The poem which I mentioned before – heaven and earth in little space is actually about Mary. She is described as a rose – in that rose contained was, heaven and earth in little space. You see, that is what Jesus makes possible, for us to contain heaven and earth – not as God like he was – not as incarnation – but as those who allow ourselves to be more and more poured out and more and more filled with the Holy Spirit.
I quoted John of the Cross, later in the same poem God says to Word, “whoever resembles you most, satisfies me most”. We are called to resemble, to become a true likeness of God in Jesus. No wonder the angels tell people not to be afraid.
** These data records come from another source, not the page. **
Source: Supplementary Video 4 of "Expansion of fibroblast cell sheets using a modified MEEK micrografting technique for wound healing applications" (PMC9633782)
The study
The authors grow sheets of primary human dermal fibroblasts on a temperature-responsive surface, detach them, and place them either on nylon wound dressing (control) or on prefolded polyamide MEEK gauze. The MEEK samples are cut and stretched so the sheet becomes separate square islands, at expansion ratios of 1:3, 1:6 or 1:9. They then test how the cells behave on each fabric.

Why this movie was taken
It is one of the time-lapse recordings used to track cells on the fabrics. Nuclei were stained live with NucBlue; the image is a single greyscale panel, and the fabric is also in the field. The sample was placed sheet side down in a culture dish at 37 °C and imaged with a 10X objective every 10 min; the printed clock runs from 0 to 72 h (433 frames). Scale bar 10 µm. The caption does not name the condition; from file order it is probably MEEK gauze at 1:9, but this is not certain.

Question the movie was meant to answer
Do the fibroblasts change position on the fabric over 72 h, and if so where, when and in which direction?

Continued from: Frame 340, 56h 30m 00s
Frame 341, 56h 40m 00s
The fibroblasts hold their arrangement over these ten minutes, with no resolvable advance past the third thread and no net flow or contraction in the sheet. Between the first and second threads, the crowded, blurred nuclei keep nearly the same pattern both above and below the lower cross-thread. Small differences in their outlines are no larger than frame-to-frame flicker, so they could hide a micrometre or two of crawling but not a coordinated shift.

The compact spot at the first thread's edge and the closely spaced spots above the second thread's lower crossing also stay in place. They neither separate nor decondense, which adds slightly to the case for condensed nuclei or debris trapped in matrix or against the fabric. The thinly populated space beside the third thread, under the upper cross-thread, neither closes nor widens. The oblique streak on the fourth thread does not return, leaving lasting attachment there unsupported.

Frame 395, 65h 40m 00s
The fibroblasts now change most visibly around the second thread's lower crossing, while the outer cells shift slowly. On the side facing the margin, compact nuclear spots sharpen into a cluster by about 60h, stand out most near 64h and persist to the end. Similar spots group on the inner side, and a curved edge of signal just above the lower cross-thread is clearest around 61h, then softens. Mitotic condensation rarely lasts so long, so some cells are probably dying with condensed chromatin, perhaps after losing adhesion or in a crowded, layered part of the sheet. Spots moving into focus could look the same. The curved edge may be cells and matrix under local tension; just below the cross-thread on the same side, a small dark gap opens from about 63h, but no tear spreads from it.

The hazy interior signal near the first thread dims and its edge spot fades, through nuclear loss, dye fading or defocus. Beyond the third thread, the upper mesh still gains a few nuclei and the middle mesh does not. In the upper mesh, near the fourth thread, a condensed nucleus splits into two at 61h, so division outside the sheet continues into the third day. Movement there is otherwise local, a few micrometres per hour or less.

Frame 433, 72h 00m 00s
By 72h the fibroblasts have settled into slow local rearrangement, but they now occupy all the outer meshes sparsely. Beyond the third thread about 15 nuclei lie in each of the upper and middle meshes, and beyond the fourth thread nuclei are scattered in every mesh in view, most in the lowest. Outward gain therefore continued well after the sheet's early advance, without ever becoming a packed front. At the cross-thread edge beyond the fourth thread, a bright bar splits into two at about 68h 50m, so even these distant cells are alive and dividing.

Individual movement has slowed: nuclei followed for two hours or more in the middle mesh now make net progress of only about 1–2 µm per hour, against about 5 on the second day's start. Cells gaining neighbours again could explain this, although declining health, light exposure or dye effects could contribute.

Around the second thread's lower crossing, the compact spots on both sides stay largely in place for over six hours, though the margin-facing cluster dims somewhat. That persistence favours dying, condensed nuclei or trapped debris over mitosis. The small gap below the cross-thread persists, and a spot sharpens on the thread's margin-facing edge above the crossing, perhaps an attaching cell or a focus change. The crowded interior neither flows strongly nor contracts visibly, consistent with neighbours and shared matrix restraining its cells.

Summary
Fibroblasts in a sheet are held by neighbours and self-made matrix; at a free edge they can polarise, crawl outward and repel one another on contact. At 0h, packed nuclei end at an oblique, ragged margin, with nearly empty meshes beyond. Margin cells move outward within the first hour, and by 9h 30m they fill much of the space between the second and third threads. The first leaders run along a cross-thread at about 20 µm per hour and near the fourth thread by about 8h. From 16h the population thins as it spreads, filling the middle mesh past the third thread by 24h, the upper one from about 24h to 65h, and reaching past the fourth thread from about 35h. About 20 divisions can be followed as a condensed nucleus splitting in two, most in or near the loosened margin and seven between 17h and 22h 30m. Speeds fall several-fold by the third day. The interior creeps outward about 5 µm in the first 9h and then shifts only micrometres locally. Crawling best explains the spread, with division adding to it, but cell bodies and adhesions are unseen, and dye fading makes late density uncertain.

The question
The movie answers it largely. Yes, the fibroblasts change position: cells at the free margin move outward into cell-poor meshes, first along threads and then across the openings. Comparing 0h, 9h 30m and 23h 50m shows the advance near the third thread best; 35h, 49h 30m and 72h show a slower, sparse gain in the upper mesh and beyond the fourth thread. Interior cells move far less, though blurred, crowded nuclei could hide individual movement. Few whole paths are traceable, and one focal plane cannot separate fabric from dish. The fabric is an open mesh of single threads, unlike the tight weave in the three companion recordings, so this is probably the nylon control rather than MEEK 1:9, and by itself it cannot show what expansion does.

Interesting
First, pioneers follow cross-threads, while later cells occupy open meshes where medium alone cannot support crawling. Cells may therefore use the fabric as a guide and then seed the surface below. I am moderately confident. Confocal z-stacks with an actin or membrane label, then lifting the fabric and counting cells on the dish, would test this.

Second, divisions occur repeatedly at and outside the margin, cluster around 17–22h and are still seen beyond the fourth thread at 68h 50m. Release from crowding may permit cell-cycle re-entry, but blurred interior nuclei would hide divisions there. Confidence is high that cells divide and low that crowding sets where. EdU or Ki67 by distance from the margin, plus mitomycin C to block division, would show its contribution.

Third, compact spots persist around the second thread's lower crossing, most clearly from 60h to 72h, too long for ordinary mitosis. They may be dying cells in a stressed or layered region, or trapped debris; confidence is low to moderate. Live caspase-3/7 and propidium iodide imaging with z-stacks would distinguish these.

The passage in Philippians says – let the same mind be in you as was in Christ Jesus – that is that we do not cling to status or power, but that we humble ourselves. That we do not see our position and fortune as a sort of lever in life but that we seek the pleasure of God.
And this is a dangerous journey, as we seek to become a little space for heaven and earth. In a world which values the big and the brave, the bold and the brash looking at this tiny baby makes no sense – but there are two sorts of ridiculous, the one we tend to want to believe – that we are invincible and we can scale the heavens by our own efforts and this other ridiculous, that we take who we are, that we see the brokenness of our world and that we look at this little space of meeting and find everything there.
Near the end of the Poem “Marina” T. S. Eliot gives Pericles these words, I am stealing them away to fit our purpose (although Eliot might have been saying this too).
‘……let me, Resign my life for this life, my speech for that unspoken, The awakened, lips parted, the hope, the new ships”

Let us, then resign our lives for this life of little space, our speech for heaven and earth unspoken – that awakened, lips parted we may in hope receive the bread of heaven.